About this exercise: Note how many lines in these entries contain "Supplementary", and reply with that number alone.

Data provided:
===
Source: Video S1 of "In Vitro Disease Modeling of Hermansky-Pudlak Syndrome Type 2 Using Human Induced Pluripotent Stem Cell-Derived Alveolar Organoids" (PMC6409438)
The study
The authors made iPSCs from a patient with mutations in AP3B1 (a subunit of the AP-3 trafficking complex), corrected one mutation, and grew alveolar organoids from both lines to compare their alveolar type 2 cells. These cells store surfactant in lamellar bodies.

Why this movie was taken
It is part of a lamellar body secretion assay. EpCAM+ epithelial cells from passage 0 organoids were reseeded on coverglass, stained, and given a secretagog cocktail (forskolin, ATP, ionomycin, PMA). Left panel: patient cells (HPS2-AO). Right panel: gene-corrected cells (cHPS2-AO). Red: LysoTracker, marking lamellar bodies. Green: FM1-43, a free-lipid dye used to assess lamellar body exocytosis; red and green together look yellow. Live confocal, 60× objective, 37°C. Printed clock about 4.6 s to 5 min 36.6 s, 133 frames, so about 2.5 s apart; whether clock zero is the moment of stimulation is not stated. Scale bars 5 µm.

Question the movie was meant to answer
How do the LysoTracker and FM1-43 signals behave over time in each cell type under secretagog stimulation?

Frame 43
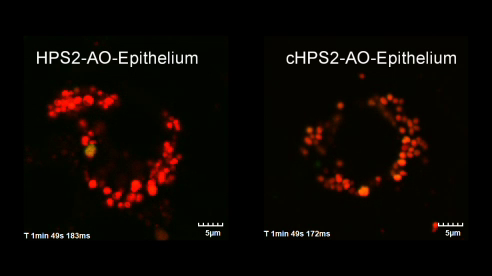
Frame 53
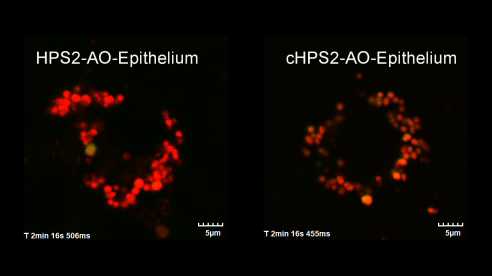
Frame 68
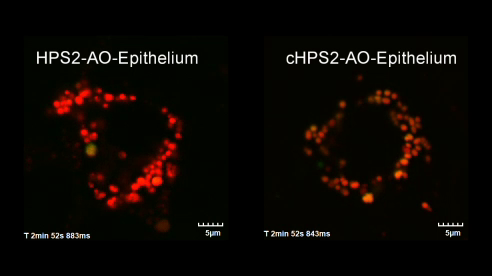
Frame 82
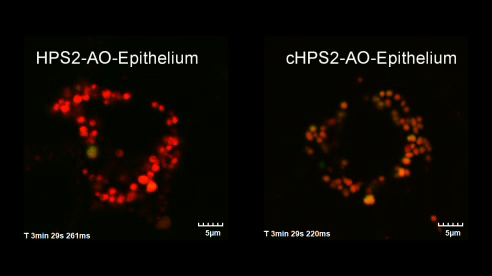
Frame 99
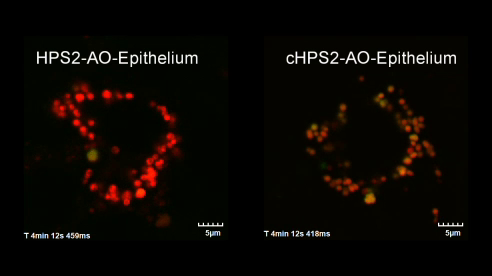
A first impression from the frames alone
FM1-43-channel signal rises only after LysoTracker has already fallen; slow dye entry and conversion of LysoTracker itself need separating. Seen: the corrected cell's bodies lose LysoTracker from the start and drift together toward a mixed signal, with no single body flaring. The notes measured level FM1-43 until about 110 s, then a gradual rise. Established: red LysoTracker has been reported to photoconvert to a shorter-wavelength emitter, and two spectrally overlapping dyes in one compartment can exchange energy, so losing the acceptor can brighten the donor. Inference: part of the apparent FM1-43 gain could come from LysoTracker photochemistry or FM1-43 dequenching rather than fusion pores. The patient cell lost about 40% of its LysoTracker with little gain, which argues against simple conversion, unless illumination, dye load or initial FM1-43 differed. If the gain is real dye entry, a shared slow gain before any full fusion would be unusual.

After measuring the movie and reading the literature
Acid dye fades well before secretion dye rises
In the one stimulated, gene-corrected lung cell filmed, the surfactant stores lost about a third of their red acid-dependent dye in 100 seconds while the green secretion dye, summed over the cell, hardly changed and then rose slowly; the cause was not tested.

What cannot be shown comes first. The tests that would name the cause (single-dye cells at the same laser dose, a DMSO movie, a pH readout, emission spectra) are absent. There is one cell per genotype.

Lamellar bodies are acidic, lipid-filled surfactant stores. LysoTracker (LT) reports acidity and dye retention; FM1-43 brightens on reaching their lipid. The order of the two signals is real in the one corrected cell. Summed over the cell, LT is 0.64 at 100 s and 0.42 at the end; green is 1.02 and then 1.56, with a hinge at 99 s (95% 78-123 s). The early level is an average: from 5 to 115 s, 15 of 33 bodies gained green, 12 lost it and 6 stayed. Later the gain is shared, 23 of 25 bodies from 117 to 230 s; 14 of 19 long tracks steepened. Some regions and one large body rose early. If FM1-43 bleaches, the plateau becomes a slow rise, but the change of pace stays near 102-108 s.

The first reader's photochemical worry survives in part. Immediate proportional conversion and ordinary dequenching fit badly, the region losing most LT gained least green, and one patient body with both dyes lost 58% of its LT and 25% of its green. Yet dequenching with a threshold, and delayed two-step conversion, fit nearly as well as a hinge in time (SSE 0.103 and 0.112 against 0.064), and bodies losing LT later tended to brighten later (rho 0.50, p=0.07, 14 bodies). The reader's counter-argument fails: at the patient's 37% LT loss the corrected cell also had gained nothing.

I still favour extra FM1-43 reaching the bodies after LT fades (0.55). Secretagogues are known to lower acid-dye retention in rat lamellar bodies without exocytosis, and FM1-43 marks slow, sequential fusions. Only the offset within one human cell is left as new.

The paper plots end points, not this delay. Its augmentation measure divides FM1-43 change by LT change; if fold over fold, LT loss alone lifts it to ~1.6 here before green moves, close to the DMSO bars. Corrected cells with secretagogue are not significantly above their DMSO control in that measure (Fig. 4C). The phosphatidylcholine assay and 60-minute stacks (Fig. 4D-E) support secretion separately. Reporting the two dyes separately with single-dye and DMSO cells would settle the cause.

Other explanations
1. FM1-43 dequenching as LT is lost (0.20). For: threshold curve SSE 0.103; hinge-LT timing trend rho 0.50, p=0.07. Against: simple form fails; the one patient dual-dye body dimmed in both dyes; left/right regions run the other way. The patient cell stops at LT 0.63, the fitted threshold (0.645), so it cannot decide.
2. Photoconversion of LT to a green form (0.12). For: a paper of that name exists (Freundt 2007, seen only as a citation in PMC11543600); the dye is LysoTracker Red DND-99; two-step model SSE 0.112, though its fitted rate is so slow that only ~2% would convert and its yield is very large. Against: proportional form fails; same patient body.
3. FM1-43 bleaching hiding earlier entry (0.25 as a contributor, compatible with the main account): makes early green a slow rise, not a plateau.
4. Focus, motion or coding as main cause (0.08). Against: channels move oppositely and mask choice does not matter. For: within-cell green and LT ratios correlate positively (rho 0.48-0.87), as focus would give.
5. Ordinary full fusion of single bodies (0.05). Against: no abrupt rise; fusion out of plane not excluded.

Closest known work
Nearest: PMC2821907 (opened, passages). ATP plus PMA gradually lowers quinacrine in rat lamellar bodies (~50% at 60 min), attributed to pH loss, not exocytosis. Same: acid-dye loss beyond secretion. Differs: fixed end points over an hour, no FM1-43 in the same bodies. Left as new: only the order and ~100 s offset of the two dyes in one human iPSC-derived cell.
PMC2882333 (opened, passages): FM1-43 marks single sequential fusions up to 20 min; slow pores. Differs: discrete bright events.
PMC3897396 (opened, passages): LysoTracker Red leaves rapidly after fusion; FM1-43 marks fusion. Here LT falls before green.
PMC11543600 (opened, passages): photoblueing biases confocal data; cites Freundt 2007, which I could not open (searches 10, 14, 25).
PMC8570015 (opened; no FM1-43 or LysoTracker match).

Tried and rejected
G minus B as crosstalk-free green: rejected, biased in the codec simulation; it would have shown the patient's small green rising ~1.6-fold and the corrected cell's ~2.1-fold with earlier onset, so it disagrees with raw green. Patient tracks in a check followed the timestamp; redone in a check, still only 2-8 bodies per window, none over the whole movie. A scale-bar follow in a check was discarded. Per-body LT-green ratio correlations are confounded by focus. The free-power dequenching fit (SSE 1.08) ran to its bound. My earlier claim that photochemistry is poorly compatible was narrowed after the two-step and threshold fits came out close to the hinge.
===
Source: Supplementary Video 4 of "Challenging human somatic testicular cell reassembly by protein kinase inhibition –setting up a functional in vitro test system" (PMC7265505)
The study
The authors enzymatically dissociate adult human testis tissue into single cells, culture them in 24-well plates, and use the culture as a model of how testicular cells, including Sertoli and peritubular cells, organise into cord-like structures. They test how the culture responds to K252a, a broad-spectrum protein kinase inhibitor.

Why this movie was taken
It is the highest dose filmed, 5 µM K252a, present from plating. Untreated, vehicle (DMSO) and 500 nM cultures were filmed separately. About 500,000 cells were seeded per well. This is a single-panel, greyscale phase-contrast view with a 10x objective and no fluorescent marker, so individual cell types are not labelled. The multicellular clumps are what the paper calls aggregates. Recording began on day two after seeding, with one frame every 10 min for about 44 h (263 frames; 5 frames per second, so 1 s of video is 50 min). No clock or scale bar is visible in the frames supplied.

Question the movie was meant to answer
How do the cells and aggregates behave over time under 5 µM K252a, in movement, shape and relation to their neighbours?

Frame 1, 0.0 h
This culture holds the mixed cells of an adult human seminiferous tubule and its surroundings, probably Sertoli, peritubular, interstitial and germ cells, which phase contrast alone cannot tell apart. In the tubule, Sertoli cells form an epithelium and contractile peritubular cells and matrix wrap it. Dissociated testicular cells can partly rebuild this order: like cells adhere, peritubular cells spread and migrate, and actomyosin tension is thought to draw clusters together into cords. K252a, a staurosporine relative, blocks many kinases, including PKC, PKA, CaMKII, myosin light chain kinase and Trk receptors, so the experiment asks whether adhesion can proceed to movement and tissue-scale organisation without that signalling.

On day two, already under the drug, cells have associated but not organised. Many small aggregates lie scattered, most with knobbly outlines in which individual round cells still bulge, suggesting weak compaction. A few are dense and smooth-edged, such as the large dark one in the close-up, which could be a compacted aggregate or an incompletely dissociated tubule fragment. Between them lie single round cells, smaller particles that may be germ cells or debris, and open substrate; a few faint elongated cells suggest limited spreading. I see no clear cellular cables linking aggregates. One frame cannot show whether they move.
===
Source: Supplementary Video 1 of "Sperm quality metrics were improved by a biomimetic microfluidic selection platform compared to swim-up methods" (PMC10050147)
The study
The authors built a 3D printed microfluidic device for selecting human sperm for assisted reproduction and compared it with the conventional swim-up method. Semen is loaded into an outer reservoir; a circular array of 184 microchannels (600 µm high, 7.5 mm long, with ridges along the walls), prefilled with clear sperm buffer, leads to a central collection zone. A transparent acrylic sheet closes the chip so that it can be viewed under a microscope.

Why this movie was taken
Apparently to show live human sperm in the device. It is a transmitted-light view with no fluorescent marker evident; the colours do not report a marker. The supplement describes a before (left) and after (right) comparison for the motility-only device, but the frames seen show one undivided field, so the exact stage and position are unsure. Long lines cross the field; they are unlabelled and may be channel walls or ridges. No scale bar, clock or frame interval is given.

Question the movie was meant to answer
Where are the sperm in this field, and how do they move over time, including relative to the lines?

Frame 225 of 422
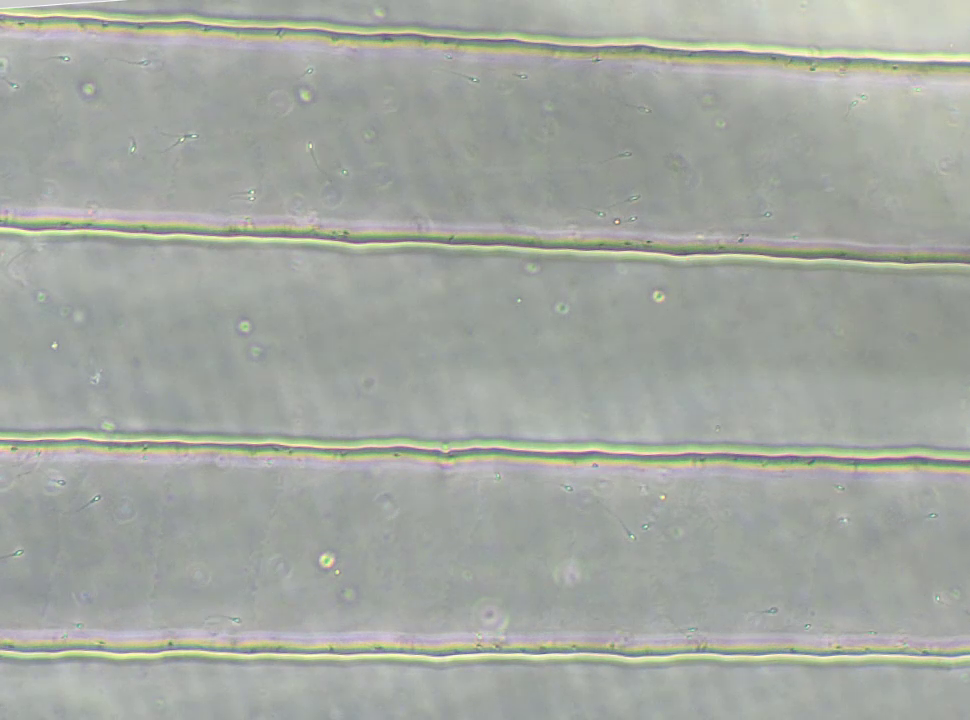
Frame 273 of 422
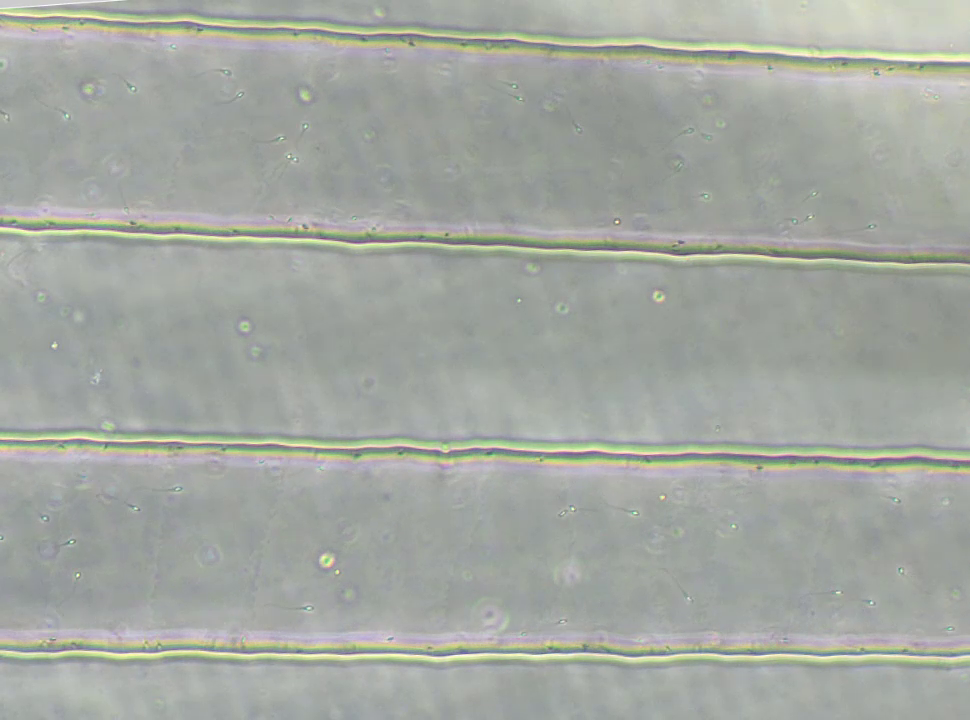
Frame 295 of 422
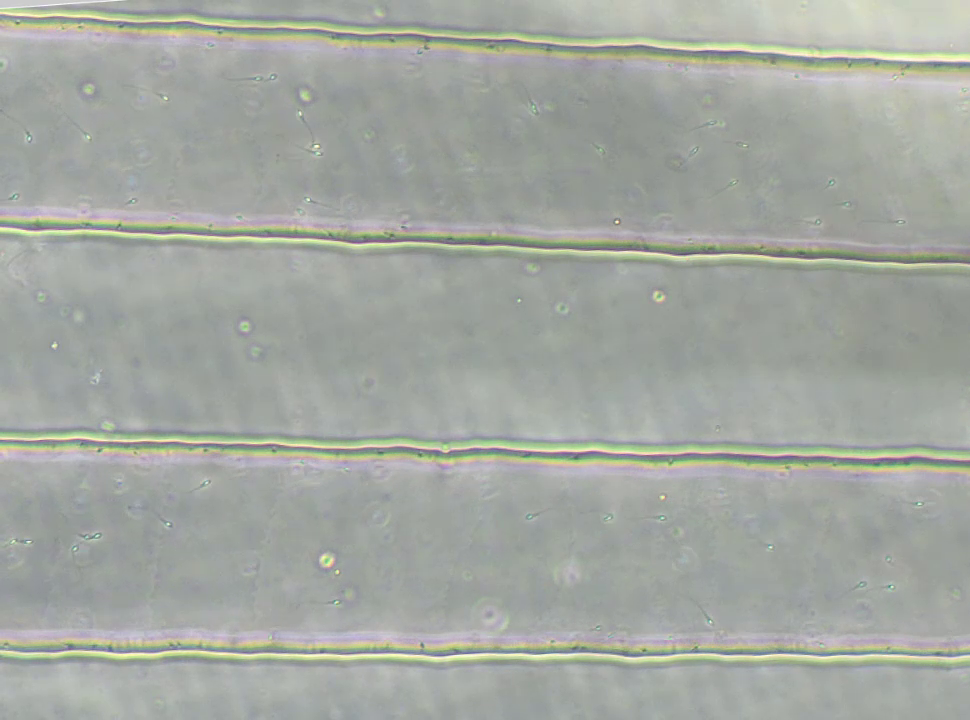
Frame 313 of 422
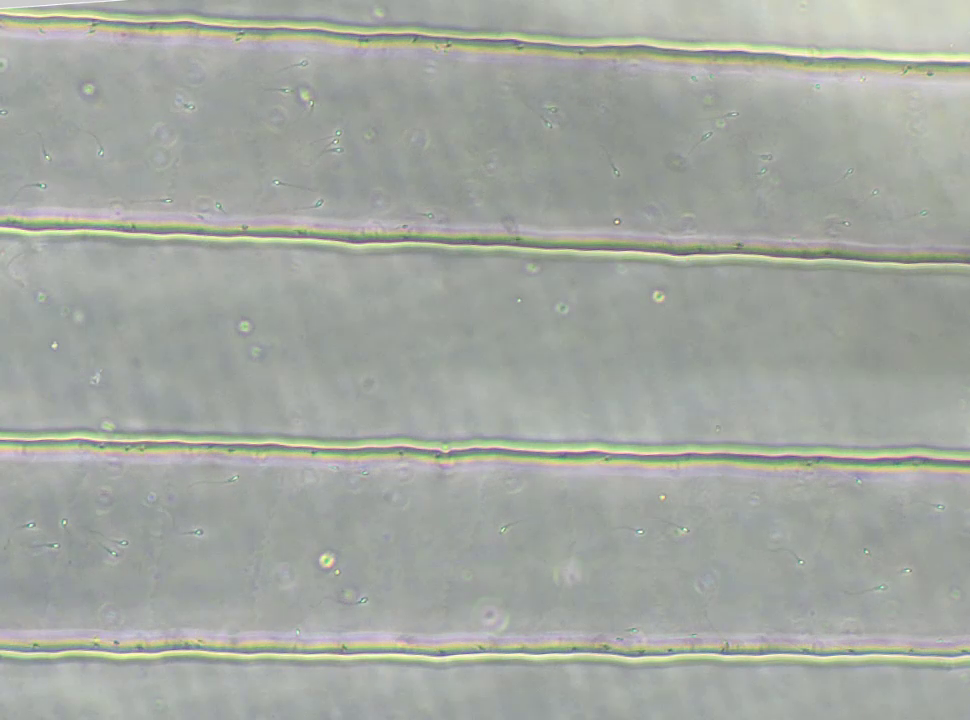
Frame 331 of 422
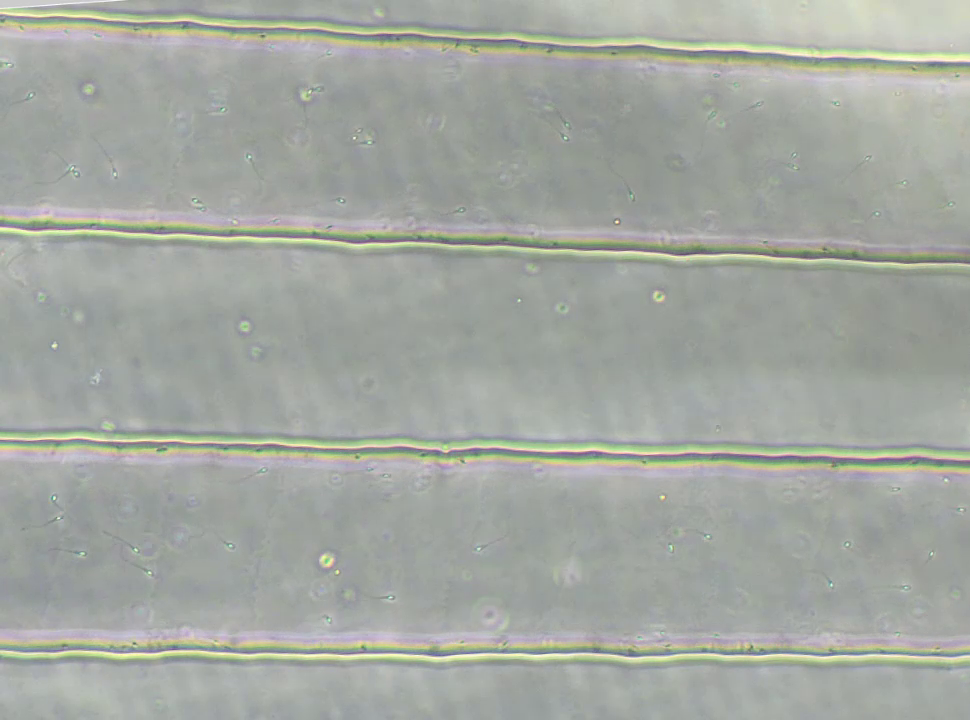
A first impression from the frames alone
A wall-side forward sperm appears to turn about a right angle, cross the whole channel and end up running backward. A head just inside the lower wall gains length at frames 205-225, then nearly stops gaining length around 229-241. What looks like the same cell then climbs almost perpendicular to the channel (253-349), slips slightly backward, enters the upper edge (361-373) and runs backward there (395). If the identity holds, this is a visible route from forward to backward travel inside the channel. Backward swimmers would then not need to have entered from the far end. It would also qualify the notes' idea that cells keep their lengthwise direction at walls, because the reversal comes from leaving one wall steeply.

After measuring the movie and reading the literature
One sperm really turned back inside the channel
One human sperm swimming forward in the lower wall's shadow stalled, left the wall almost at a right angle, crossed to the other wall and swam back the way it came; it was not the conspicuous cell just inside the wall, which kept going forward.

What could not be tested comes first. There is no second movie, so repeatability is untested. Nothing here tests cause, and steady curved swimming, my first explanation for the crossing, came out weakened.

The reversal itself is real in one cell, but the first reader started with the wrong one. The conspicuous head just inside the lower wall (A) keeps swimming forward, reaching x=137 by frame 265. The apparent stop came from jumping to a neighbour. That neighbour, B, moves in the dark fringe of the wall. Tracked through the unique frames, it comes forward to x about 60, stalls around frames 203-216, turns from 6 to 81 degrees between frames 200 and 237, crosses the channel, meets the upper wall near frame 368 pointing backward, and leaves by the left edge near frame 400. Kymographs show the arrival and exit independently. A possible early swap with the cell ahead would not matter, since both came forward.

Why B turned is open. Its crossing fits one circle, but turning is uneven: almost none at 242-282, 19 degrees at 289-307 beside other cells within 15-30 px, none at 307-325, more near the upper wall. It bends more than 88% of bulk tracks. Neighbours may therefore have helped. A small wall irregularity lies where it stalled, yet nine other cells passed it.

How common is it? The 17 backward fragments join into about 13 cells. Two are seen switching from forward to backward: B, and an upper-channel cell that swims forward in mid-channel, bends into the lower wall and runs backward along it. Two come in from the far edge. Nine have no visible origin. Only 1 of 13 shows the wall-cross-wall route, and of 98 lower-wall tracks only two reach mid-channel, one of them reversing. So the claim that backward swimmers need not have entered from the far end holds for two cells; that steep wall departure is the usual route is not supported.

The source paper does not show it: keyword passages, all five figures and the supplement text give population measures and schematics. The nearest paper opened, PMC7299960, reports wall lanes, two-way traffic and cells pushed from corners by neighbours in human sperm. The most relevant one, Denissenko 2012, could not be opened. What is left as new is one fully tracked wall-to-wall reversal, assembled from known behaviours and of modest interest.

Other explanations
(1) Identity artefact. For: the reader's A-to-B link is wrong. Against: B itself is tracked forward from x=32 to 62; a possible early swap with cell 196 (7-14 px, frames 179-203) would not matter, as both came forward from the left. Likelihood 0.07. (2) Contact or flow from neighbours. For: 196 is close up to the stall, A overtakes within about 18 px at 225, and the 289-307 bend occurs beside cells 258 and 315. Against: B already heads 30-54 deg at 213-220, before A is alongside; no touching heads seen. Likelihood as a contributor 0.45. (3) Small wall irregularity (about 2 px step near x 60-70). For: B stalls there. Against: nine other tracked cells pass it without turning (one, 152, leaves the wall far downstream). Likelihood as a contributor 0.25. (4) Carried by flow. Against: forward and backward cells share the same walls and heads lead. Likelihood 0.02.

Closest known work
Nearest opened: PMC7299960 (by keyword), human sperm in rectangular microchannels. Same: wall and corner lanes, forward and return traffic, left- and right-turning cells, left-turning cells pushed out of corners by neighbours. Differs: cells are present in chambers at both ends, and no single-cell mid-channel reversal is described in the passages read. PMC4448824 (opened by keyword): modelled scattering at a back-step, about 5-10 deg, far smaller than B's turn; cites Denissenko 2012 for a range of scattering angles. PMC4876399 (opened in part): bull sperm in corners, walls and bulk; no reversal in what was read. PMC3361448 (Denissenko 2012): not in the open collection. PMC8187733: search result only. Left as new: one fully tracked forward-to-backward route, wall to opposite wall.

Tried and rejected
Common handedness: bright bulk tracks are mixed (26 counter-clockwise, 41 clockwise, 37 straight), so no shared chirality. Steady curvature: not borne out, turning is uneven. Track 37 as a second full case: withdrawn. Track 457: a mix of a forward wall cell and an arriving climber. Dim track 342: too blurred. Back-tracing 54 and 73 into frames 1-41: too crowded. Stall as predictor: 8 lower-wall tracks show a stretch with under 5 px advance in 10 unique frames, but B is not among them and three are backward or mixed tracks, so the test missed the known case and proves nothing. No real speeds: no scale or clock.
===
Result of this exercise: 2